Chinese buyers made headlines last year by spending $6.1 billion on existing U.S. homes, surpassing other international homebuyers. They accounted for nearly 14% of all buyers on average from 2015 to 2020, as reported by the National Association of Realtors. However, pandemic-related travel restrictions caused their share to dip to 6% in the last two years. Despite the decrease, their average purchase price surged to a record-breaking $1 million in 2020.

In Florida, Governor Ron DeSantis recently signed a bill prohibiting most non-U.S. citizens or permanent residents of Chinese nationality from owning property in the state. Similar restrictions apply to individuals from six other nationalities. The law, slated to take effect on July 1, includes exemptions for those with asylum and non-tourist visas. Montana's Governor, Greg Gianforte, also signed a bill in May prohibiting land sales or leases to entities from designated foreign adversaries, including China.

Other states, including Texas, Alabama, and Louisiana, have contemplated similar measures to varying extents. Some states have additionally targeted farmland acquisitions by "foreign adversaries." However, opponents argue that these bills evoke xenophobic alien land laws from the past and are discriminatory in nature. In fact, a group of Chinese citizens residing in Florida filed a lawsuit in May, challenging the constitutionality of the new law. Legal experts warn that implementation resulting in discrimination could face scrutiny under the Fair Housing Act.

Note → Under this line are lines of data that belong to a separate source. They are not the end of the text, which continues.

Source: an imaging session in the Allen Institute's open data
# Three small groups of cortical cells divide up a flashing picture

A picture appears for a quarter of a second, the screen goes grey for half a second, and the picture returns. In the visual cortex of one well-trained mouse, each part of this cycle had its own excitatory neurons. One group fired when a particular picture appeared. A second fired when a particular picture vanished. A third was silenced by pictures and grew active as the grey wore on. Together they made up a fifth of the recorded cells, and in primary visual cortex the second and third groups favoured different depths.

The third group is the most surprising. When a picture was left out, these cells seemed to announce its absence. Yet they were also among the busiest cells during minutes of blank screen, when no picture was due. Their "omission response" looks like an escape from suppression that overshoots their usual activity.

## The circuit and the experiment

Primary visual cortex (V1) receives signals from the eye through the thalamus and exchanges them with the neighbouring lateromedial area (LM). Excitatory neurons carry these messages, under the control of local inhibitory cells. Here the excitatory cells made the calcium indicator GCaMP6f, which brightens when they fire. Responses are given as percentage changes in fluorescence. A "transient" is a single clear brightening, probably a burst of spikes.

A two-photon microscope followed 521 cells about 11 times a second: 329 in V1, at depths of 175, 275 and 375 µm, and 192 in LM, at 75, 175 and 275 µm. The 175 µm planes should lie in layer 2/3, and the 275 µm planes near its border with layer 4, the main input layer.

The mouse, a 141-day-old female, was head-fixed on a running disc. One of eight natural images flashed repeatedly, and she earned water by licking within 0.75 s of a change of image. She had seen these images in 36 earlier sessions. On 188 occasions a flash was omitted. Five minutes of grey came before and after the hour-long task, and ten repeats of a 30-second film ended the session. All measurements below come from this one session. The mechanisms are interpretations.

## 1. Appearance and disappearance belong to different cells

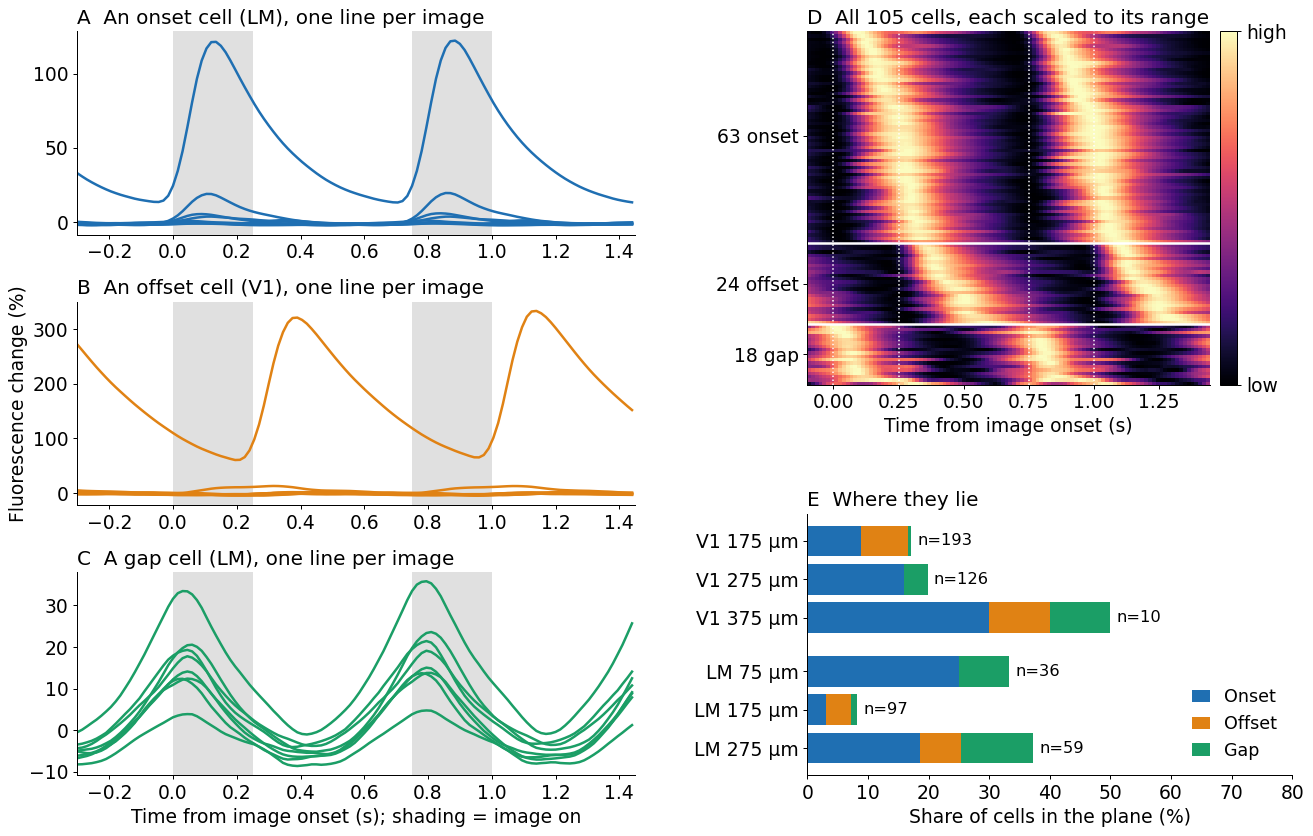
Sixty-three cells (12%) were onset cells, brightening reliably by at least 5% when an image appeared. Twenty-four (5%) were offset cells, which did so when an image vanished. Eighteen (3%) were gap cells, which brightened during omissions. These 105 cells produced two thirds of all transients during the task. Counting responses as small as 2% roughly doubles the onset and offset groups, so they may be the strong end of a continuum.

The typical onset cell was halfway to its peak about 105 ms after the image appeared (smoothing makes the plotted curves start slightly early). The typical offset cell was halfway at 340 ms, which is 90 ms after the image vanished. The similar delays suggest that disappearance is a visual event in its own right, although with only one flash length a delayed response to appearance cannot be excluded. Both groups had a median response of 15%, and the strongest offset cell rose by more than 200%.

Both were very selective. Forty-six of the 63 onset cells and 18 of the 24 offset cells responded to only one of the eight images. In independent trials, the second-best image drew a median 17% of the best response in onset cells and 8% in offset cells. While the screen was blank, the offset cells alone identified the preceding image on 86% of held-out flashes, against 14% by chance. Only four cells responded at both onset and offset, and never to the same image.

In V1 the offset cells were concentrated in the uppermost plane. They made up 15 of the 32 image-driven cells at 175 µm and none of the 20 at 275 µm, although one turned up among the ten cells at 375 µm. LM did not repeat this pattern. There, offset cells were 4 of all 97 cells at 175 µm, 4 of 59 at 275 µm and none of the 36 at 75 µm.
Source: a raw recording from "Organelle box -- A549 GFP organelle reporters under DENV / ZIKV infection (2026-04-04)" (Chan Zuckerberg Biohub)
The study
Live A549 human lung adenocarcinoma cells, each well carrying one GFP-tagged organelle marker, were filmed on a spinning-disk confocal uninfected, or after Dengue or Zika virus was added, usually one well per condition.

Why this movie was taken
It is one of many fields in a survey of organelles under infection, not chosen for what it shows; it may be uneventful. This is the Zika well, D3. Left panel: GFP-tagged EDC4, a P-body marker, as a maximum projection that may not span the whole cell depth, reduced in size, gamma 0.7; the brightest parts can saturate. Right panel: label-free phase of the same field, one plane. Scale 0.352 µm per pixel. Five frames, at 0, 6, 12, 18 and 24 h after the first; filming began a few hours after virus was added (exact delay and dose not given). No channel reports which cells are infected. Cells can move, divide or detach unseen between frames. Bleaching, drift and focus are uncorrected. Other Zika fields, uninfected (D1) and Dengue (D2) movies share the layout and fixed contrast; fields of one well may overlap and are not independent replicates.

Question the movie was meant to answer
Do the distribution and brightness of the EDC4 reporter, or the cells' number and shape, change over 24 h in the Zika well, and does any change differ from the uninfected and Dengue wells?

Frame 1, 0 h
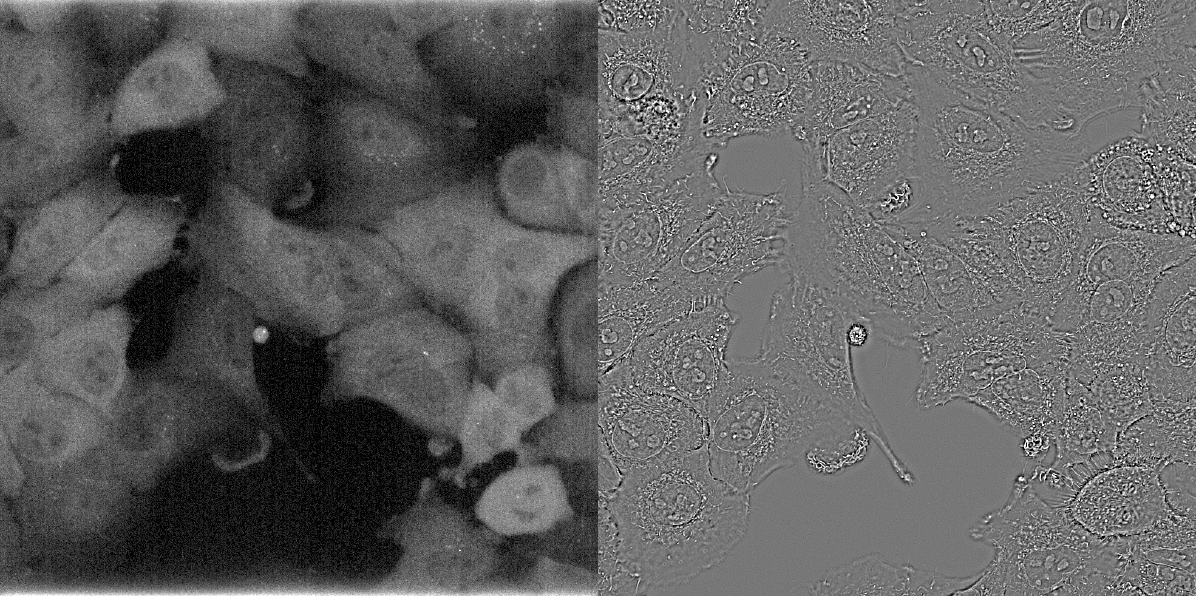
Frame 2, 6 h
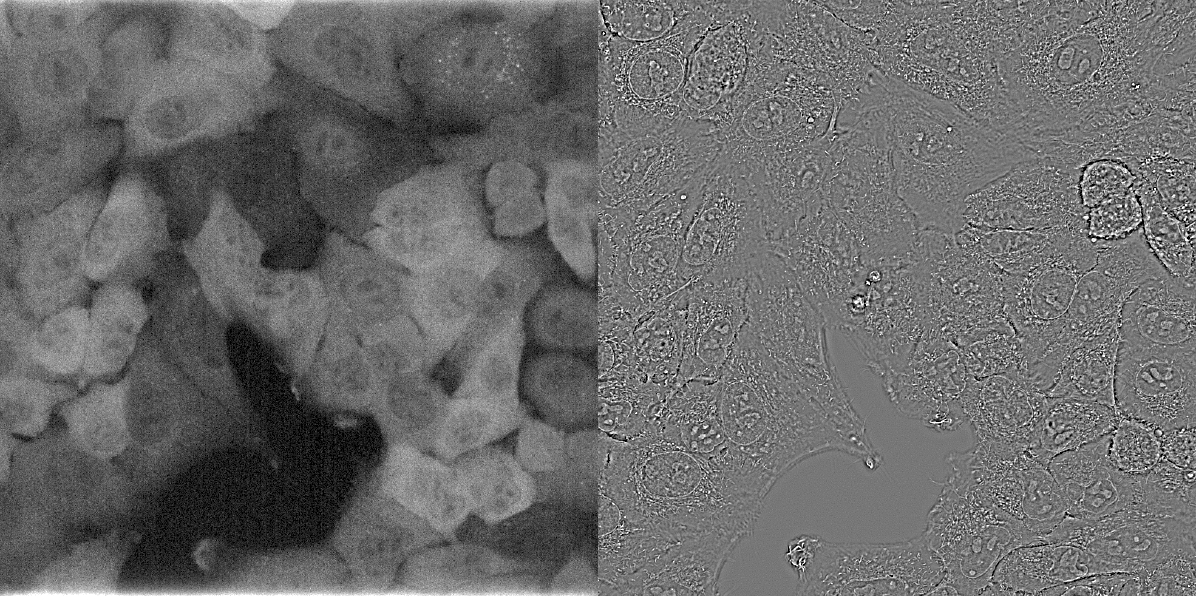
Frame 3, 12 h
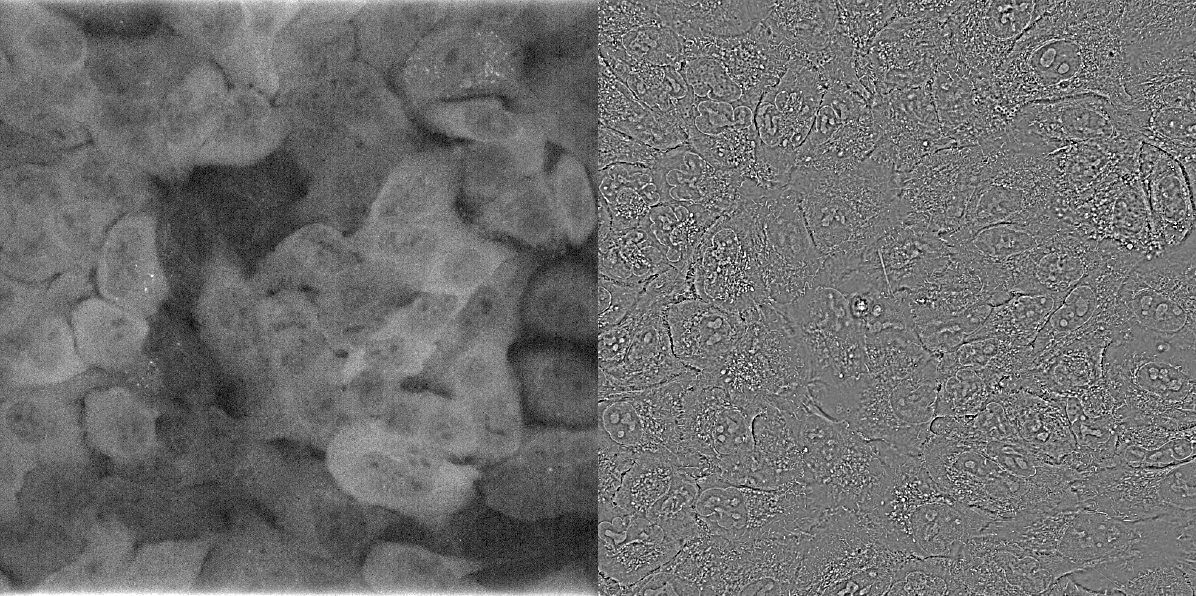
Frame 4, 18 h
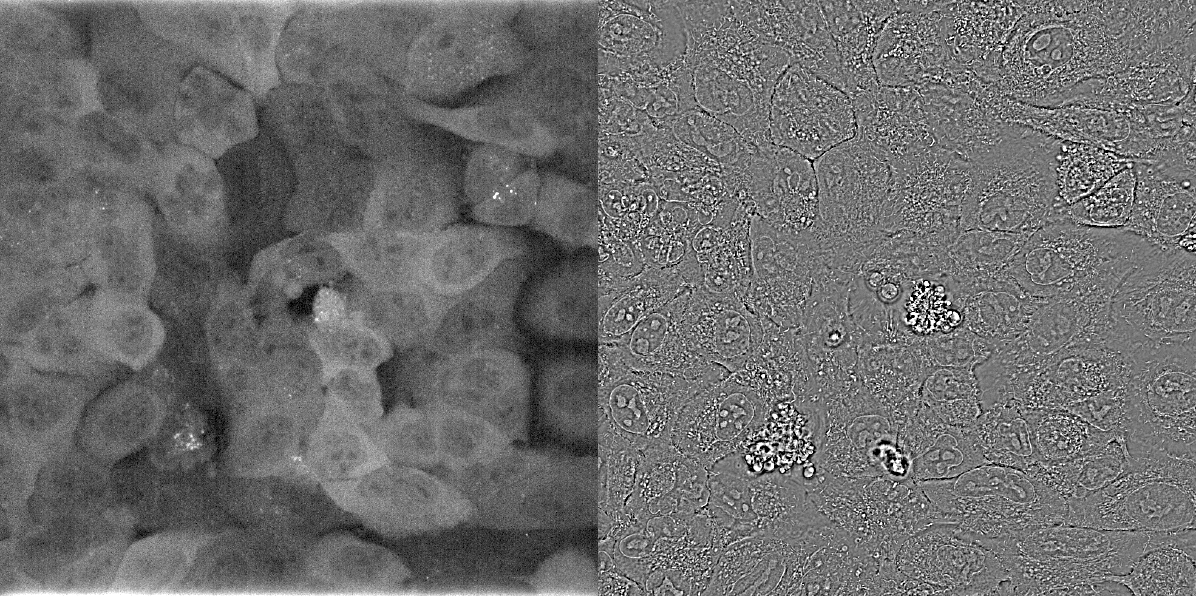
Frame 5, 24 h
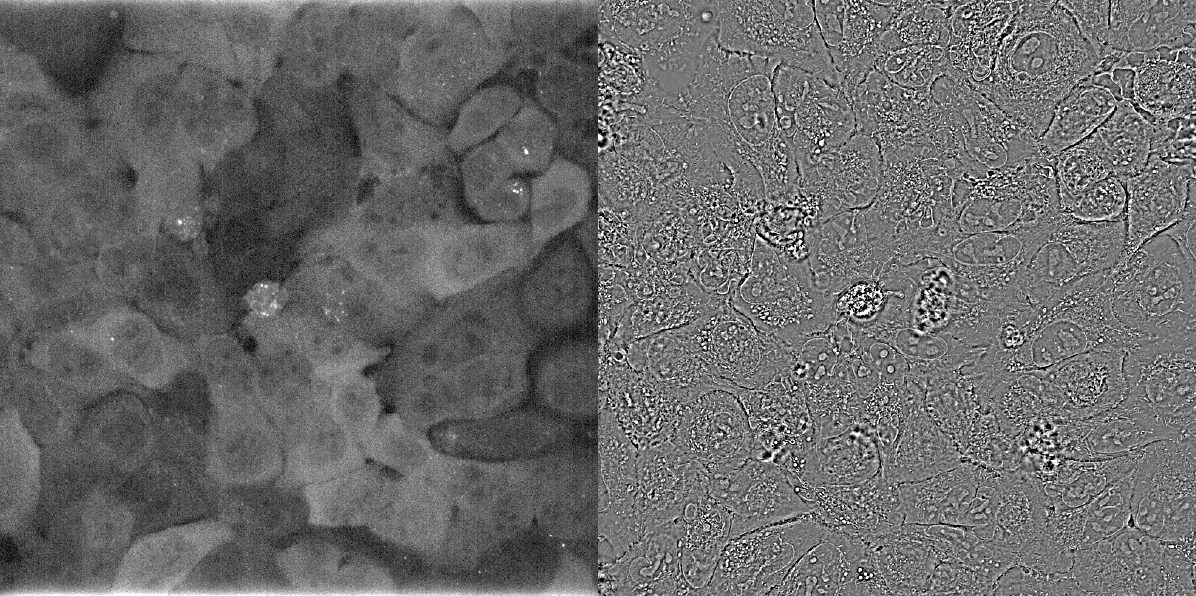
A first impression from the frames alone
Nuclei become lobed or notched before most deaths, and some look flower-like rather than simply dented. Lobed nuclei first become common at 12 h. At 18 h two upper-left cells show several dark rounded lobes against brighter cytoplasm, and a similar outline is seen nearby at 24 h. A single perinuclear mass explains one dent well but several lobes less well. Inference: options are viral replication material or ER wrapping the nucleus, cytoskeletal collapse around it, or multilobed or multinucleate cells after failed division. Known from other work: Zika reorganises perinuclear ER and cytoskeleton. Prior comparison found such nuclei rarer in uninfected fields, but no marker shows infection.

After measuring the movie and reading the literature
Many-lobed nuclei are commoner in one Zika well
In one well of lung cancer cells given Zika virus, 33 of 231 nuclei scored between 12 and 24 h had several lobes, against 5 of 161 in one uninfected well, but it is untested whether the lobed cells were infected.

Two parts of the finding remain untested: whether the lobed cells were infected, and whether lobing comes before death. No marker reports virus. A dead mass at 24 h lies near, but not at, one lobed cell's earlier place.

A549 nuclei are normally oval, some with one dent where organelles gather. The first reader saw notched and flower-like nuclei from 12 h. The phase panel can check this, since it shows nuclear outlines. At 0 and 6 h the main movie's nuclei look nearly all smooth; at 12 h a patch of neighbours is deeply lobed, 6 of 10 in one tile. The two 18 h cells singled out are poorer examples: one lacks a clear phase outline, and in the other several dark GFP spots coincide with nucleolus-like bodies, which a projection can make look like petals.

I scored shuffled phase tiles blind to condition. Pooled over 12-24 h, nuclei with two or more notches were 33/231 in Zika, 5/161 uninfected and 8/82 Dengue. The difference holds without the 12 h patch (27/221), by tile (22/30 against 4/20) and in tiles matched for crowding (21/151 against 5/132). Single dents did not differ (22/231 against 20/161).

Several results cut the other way. Round 2 alone was not significant (11/93 against 4/75), nor was 24 h alone (11/89 against 3/68). ZIKV_5 alone was not different from control (6/79). Zika did not differ from Dengue, and the blind 0 h sample (0/15) is too small to establish a rise with time. The same cells recur across frames, scoring was by eye, debris partly unmasks Zika tiles, and one well per condition means wells, not viruses, are compared.

The likeliest cause, by inference, is infected-cell remodelling. The nearest paper opened reports Zika's ER compartment bending the nucleus into a bean shape, Dengue likewise; several replication clusters converging on the nucleus or cytoskeletal rearrangement could give several indentations. Yet the known single concavity is what was not enriched. A local clone or well effect, and faulty division, remain open; six-hour gaps hide divisions.

The record has no paper and no nuclear shape result. Nuclear distortion by Zika is known; a count of multilobed nuclei was not found in the passages read. This is a new case of a known kind. The deciding test is DNA, lamin and double-stranded RNA labels in replicate wells, comparing virus-positive and virus-negative neighbours with division history.

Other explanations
1. Well difference, local clone or neighbourhood, not virus: about 30%. For: one well per condition; the strongest patch is neighbouring cells; ZIKV_5 is near control; lobes occur uninfected. Against: still present without that patch (27/221 v 5/161) and in density-matched tiles, so crowding alone is unlikely.
2. Faulty division giving multilobed, multinucleate or micronucleated cells: about 15%. For: some petals look like closed separate circles; Zika mitotic and centrosome defects are reported (abstracts only). Against: one opened study saw normal spindles in its few mitotic cells. Not testable at 6 h steps.
3. Imaging or scoring artefact: about 5% for the whole difference, but real for some 18 h GFP petals, where nucleoli and maximum projection can mimic lobes. Phase is one plane, so overlapping or tilted nuclei can look lobed or smooth; focus was not matched between wells. Scoring was by eye.
4. Early apoptosis: low; scored cells were flat and attached, but fate was not tracked.

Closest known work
Nearest: PMC8699624 (opened at matched passages): mature Zika viroplasm in 79% of infected cells at 24 h and 23% at 12 h; nucleus typically a concave 'bean-like' shape beside it; Dengue similar, apparently slower. Same: viruses, time window, nuclear distortion. Differs: one concavity, infection stained. Left as possibly new: several lobes per nucleus, in living A549 cells, without more single dents.
PMC10766649 (opened at passages): actin, microtubules and intermediate filaments rearrange around the nucleus, SUN2 needed; no lobing in passages read.
PMC10754076 (opened at passages): several ER replication clusters converge beside the nucleus; no nuclear shape result seen.
PMC13288479 (opened, search terms for nuclear shape gave no match): by abstract, Zika vesicles cluster on one side of A549 nuclei with aggresomes.
PMC12968617 (opened, no nuclear-shape passage): by abstract, vimentin cage in Zika and Dengue.
PMC13517270 (opened at passages): NS3 builds a replication-compartment-like structure; no lobing seen.
PMC13325906 (not opened, abstract): heat stress gives kidney-shaped nuclear invaginations with intermediate filament collapse; other trigger.
PMC5180086 and PMC5303270 (not opened): Zika mitotic and centrosome defects.

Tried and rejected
18 h GFP petals as main evidence: partly rejected. Single dents as the Zika sign: not enriched, 22/231 v 20/161. Crowding as the whole cause: unlikely after density matching. Zika-specific over Dengue: not supported, p = 0.35. Round 1 odds ratio of 16 fell to 2.4 in round 2; the pooled value is reported. Intensity readings at wrong zoom scale replaced by a check. Larger fate views and outline tracing failed at the picture limit, so no objective shape index exists.

The repercussions of the Florida law are already evident, with reports of a "chilling effect" on Chinese buyers. Concerns about the legislation's implications have led some Chinese buyers to contemplate selling their properties. Traditionally, Chinese buyers have viewed U.S. residential properties as investments, but recent trends indicate a shift towards purchasing homes for personal use.

Chinese buyers are also diversifying their interests beyond the traditional hotspots of New York and Los Angeles. Southern markets like Miami, Houston, and Austin are witnessing increased interest, as Chinese buyers seek more affordable real estate options. This shift is driven by a growing number of middle-class families looking to relocate abroad.

While two House Democrats introduced a bill to counter state legislation targeting property purchases based on citizenship, the path forward remains uncertain. Experts anticipate that more states may follow the lead of Florida and Texas in their efforts to limit Chinese homebuying, despite potential legal challenges and backlash. As the debate surrounding these measures continues, concerns persist about striking a balance between national security interests and avoiding discriminatory practices.